Padre Redento Baranzano born Giovanni Antonio Baranzano (4 February 1590 – 23 December 1622) was an Italian Barnabite priest, astronomer and writer who wrote a pamphlet Uranoscopia (1617) which supported a Copernican sun-centric planetary system. He was forced by the church to retract his publication.
== Life and work ==
Baranzano was born in Serravalle Sesia to Pietro and Clara.

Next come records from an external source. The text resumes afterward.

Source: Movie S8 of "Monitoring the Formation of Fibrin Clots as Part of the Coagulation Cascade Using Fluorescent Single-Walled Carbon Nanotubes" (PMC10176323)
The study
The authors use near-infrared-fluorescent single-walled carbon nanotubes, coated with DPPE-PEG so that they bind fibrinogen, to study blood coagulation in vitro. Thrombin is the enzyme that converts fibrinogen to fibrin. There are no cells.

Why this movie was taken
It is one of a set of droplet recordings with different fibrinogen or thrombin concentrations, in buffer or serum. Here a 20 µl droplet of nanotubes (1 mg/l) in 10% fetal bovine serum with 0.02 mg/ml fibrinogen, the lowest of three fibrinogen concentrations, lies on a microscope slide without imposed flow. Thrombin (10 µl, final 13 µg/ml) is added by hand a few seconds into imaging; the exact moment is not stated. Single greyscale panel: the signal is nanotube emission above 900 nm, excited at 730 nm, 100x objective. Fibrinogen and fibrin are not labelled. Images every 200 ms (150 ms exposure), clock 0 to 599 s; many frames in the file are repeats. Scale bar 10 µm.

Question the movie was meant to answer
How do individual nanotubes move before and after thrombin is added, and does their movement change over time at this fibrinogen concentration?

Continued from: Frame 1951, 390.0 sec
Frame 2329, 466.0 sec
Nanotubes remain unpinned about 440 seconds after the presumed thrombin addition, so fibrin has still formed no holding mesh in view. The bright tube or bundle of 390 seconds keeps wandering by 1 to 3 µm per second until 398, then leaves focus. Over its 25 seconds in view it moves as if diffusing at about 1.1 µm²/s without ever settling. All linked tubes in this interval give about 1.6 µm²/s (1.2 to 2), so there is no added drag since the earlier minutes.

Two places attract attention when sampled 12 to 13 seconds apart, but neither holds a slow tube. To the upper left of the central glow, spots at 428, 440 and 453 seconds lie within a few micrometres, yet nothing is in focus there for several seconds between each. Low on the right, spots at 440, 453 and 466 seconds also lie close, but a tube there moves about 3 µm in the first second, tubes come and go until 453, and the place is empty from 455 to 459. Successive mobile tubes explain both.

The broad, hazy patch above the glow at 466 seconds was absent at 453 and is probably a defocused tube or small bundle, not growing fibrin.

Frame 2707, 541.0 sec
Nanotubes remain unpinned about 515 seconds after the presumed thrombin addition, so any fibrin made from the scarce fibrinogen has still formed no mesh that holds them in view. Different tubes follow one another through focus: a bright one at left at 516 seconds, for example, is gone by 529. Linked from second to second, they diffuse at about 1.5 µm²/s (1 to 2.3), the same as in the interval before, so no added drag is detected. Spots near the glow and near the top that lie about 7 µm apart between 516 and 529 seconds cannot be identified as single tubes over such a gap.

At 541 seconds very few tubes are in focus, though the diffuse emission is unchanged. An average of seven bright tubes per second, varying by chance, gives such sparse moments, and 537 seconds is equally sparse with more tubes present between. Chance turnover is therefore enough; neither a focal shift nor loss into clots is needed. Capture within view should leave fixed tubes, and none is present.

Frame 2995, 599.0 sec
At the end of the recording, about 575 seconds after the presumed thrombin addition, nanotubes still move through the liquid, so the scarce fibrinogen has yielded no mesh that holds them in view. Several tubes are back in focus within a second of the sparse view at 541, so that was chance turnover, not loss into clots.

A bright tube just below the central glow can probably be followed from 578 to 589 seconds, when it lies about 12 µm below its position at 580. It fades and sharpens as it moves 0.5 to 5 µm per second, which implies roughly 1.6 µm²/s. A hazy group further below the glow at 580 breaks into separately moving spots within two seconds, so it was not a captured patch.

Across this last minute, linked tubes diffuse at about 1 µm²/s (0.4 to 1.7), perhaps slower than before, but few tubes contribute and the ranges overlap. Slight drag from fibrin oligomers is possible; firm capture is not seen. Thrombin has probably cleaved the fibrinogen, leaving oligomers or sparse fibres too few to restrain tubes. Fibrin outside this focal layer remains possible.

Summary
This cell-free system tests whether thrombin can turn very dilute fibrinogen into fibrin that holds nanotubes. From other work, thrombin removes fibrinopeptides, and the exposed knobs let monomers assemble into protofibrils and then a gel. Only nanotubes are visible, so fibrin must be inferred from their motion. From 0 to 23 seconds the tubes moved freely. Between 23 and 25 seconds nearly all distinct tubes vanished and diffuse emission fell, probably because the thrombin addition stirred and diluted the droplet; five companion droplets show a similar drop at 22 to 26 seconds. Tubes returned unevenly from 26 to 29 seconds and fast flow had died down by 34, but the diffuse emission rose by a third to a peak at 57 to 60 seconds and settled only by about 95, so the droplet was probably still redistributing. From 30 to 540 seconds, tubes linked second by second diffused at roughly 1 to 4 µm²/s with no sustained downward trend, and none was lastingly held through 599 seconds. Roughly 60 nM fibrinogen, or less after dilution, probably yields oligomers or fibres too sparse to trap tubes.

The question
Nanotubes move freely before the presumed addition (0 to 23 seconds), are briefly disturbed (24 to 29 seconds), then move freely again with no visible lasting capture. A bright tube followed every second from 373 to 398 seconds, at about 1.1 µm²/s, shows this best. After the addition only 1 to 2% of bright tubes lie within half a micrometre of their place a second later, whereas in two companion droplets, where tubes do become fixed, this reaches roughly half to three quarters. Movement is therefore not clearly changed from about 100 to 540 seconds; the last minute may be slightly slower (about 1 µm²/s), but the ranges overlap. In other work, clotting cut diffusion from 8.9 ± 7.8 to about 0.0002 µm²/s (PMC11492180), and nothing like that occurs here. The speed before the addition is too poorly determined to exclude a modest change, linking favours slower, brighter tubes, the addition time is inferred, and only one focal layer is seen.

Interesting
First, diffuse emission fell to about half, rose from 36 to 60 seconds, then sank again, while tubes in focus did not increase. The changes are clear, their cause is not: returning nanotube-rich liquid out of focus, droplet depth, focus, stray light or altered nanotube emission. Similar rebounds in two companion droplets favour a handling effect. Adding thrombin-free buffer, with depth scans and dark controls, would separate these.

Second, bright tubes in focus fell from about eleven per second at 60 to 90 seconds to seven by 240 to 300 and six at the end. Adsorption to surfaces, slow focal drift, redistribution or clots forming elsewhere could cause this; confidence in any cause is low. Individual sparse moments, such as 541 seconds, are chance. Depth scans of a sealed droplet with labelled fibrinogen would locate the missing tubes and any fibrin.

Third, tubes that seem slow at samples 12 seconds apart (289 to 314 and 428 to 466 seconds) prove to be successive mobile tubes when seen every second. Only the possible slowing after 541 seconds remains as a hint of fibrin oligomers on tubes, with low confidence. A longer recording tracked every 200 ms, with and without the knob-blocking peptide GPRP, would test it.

He studied at Crevalcuore, Vercelli, Novara and Milan. His education at Monz was in religion, philosophy, Latin, Greek, Hebrew, and Chaldaic. He became a Barnabite on 11 March 1609 and took the name Redento. In 1615, he was posted by Ambrogio Mazenta to teach at Collège Chappuisien in Annecy. His primary activity was preaching against the Calvinists but he also began to examine scientific ideas. He corresponded with Francis Bacon, who told Baranzano, before anybody else, about his Novum Organum. He was also known to Galileo Galilei.

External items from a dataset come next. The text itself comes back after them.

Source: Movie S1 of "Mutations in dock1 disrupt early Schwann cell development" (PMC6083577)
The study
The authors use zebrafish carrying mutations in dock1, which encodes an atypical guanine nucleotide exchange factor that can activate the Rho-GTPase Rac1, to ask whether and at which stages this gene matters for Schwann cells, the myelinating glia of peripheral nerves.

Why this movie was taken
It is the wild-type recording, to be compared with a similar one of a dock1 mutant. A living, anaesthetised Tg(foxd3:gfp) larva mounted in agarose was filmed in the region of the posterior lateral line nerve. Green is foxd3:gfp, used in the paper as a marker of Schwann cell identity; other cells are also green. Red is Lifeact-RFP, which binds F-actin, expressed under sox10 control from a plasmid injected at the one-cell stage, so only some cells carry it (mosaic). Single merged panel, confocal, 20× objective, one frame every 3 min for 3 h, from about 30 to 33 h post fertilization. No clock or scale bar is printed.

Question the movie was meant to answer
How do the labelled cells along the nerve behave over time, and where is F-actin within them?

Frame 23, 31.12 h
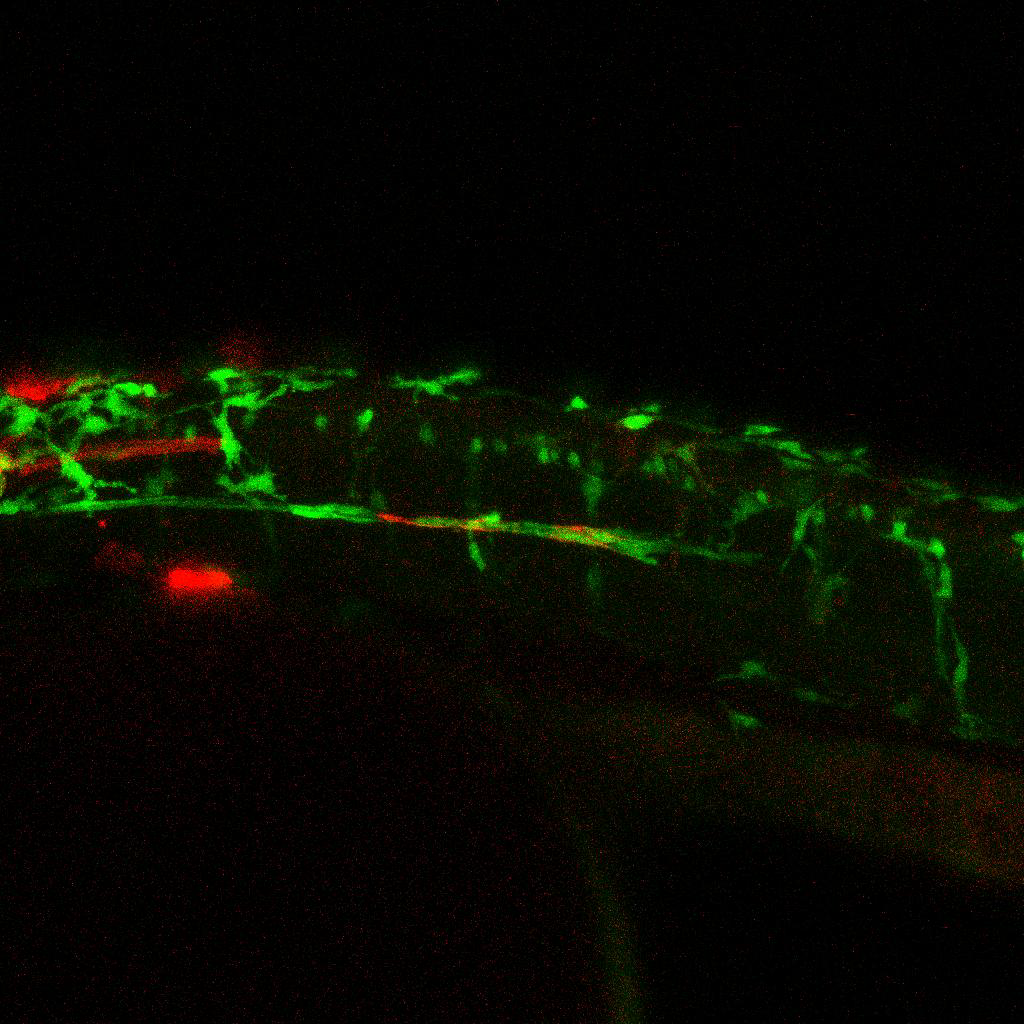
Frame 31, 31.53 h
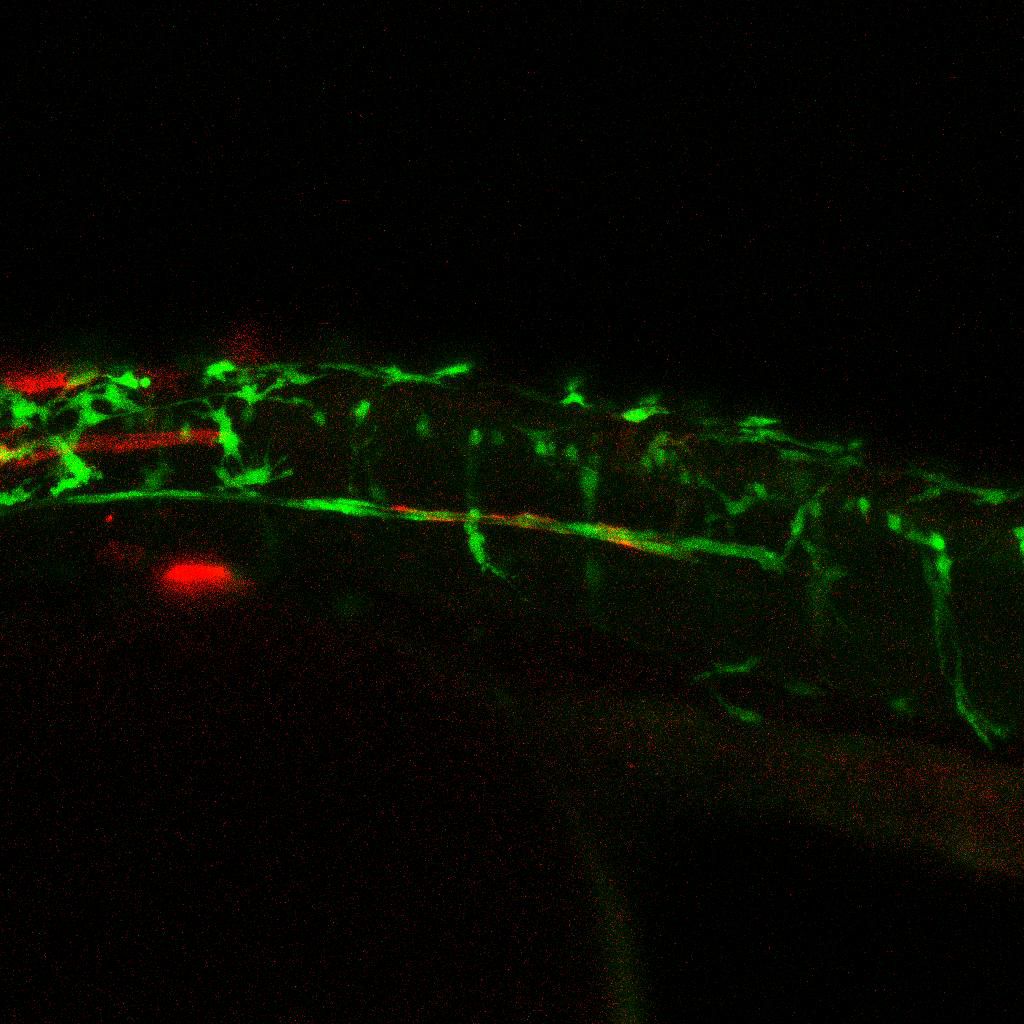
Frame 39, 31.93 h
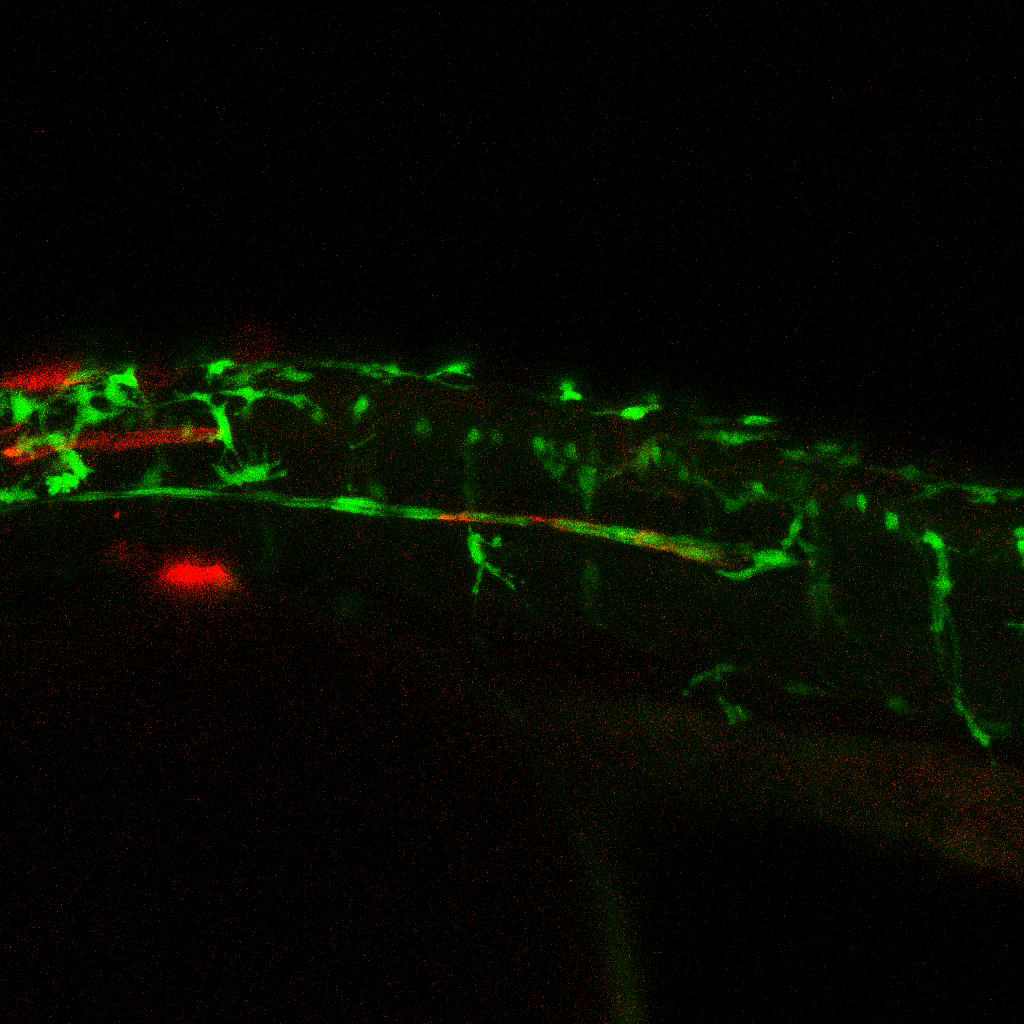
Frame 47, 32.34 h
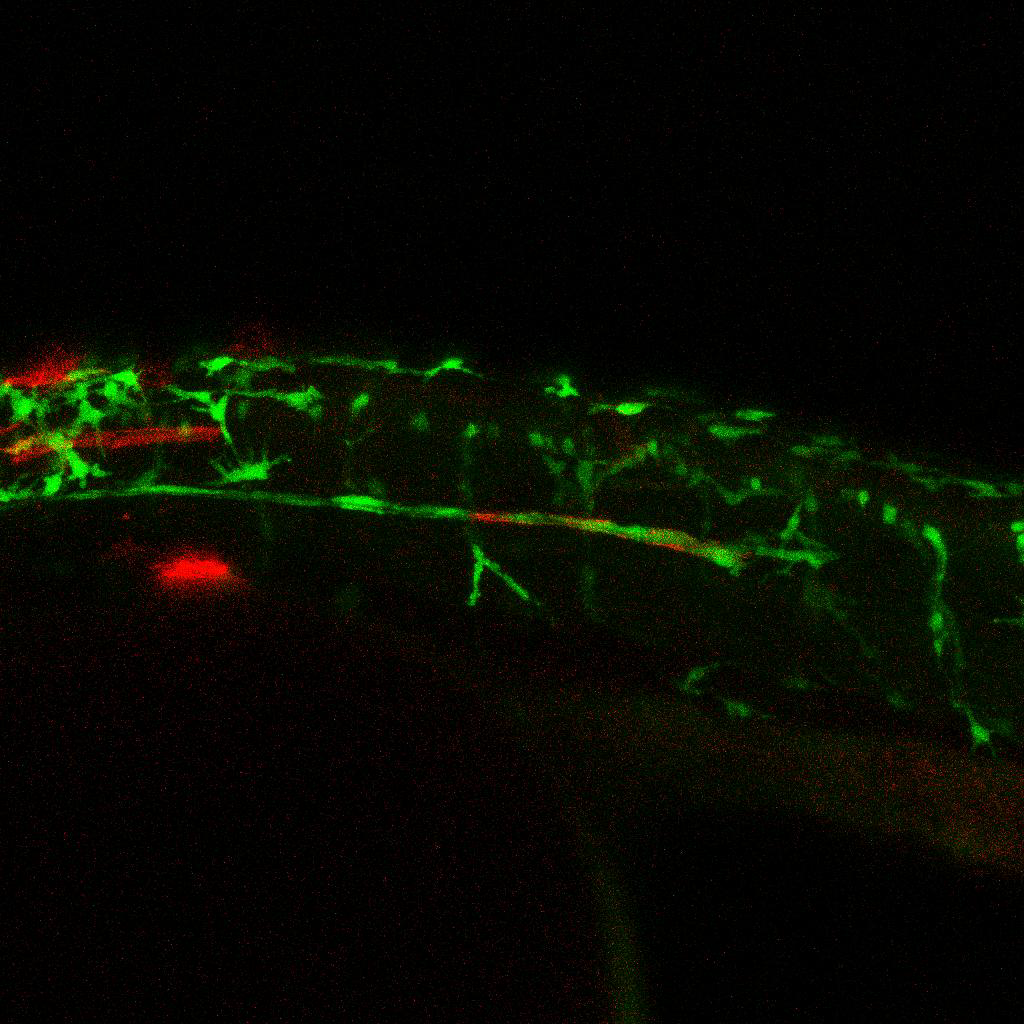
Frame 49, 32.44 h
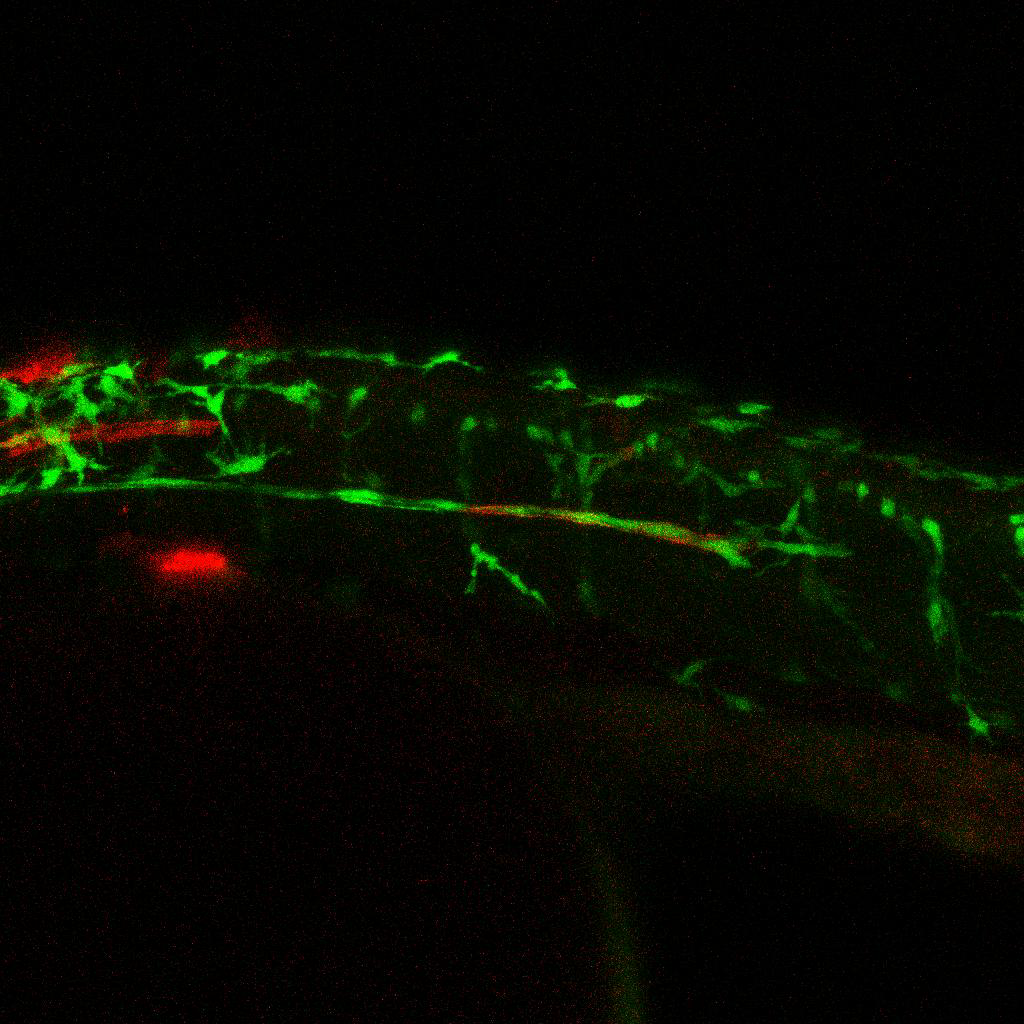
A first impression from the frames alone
The leading glial cell halts, extends a process back toward its follower, and shifts its mass headward. Seen: the strand joining the front cell to the marked follower thins to near background by about 31.8 h. From about 31.65 h a new ventral process grows headward while the compact body stays put. The process then forms a loop with the follower's distal end, and GFP leaves the body and gathers headward. Established: axons guide these glia tailward, so growth back toward a follower is not simple trailing. Inference: a leader that loses contact may turn back to restore it before moving on. It could instead be pausing behind the axon front, or be deflected by the segmental cells. Contact and cell identity are unresolved in the merged view.

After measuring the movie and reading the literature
Leading nerve glial cell turns back mid-migration
In one normal zebrafish, the single glial cell leading the column along a growing nerve stopped, grew an arm back to the cell behind it and shifted its body headward until the two lay side by side; why it did so is not known.

What is missing comes first. The cause cannot be tested with these files: there is no axon, nuclear or membrane label, no 3D data and no ablation, and the event is one leader in one wild-type embryo (1 of 1). The mutant movie gives no repeat (0 of 1).

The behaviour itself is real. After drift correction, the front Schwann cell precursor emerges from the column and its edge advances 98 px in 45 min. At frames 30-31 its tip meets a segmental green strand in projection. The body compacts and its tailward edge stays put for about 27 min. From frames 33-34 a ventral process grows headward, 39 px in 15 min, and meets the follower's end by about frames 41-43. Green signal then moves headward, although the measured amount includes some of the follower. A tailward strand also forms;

Baranzano published a note on physics Novae opiniones physicae (1619) but he is best known because of his tract on astronomy begun in 1617 which accepted a heliocentric view and opposed Aristotle's ideas. This book Uranoscopia seu De coelo was published in 1619 by Jean Pillehotte in Lyon.

He was called to Milan by the Archbishop and asked to make corrections to his writings. He wrote a tract to retract his ideas in Nova de motu terrae Copernican iuxta Summi Pontificis mentem disputatio (1618). He continued to be critical of the servile repetition of Aristotle's ideas.

After 1620, he went to teach at Montargis alongside Father Tobia Corona where he died two years later.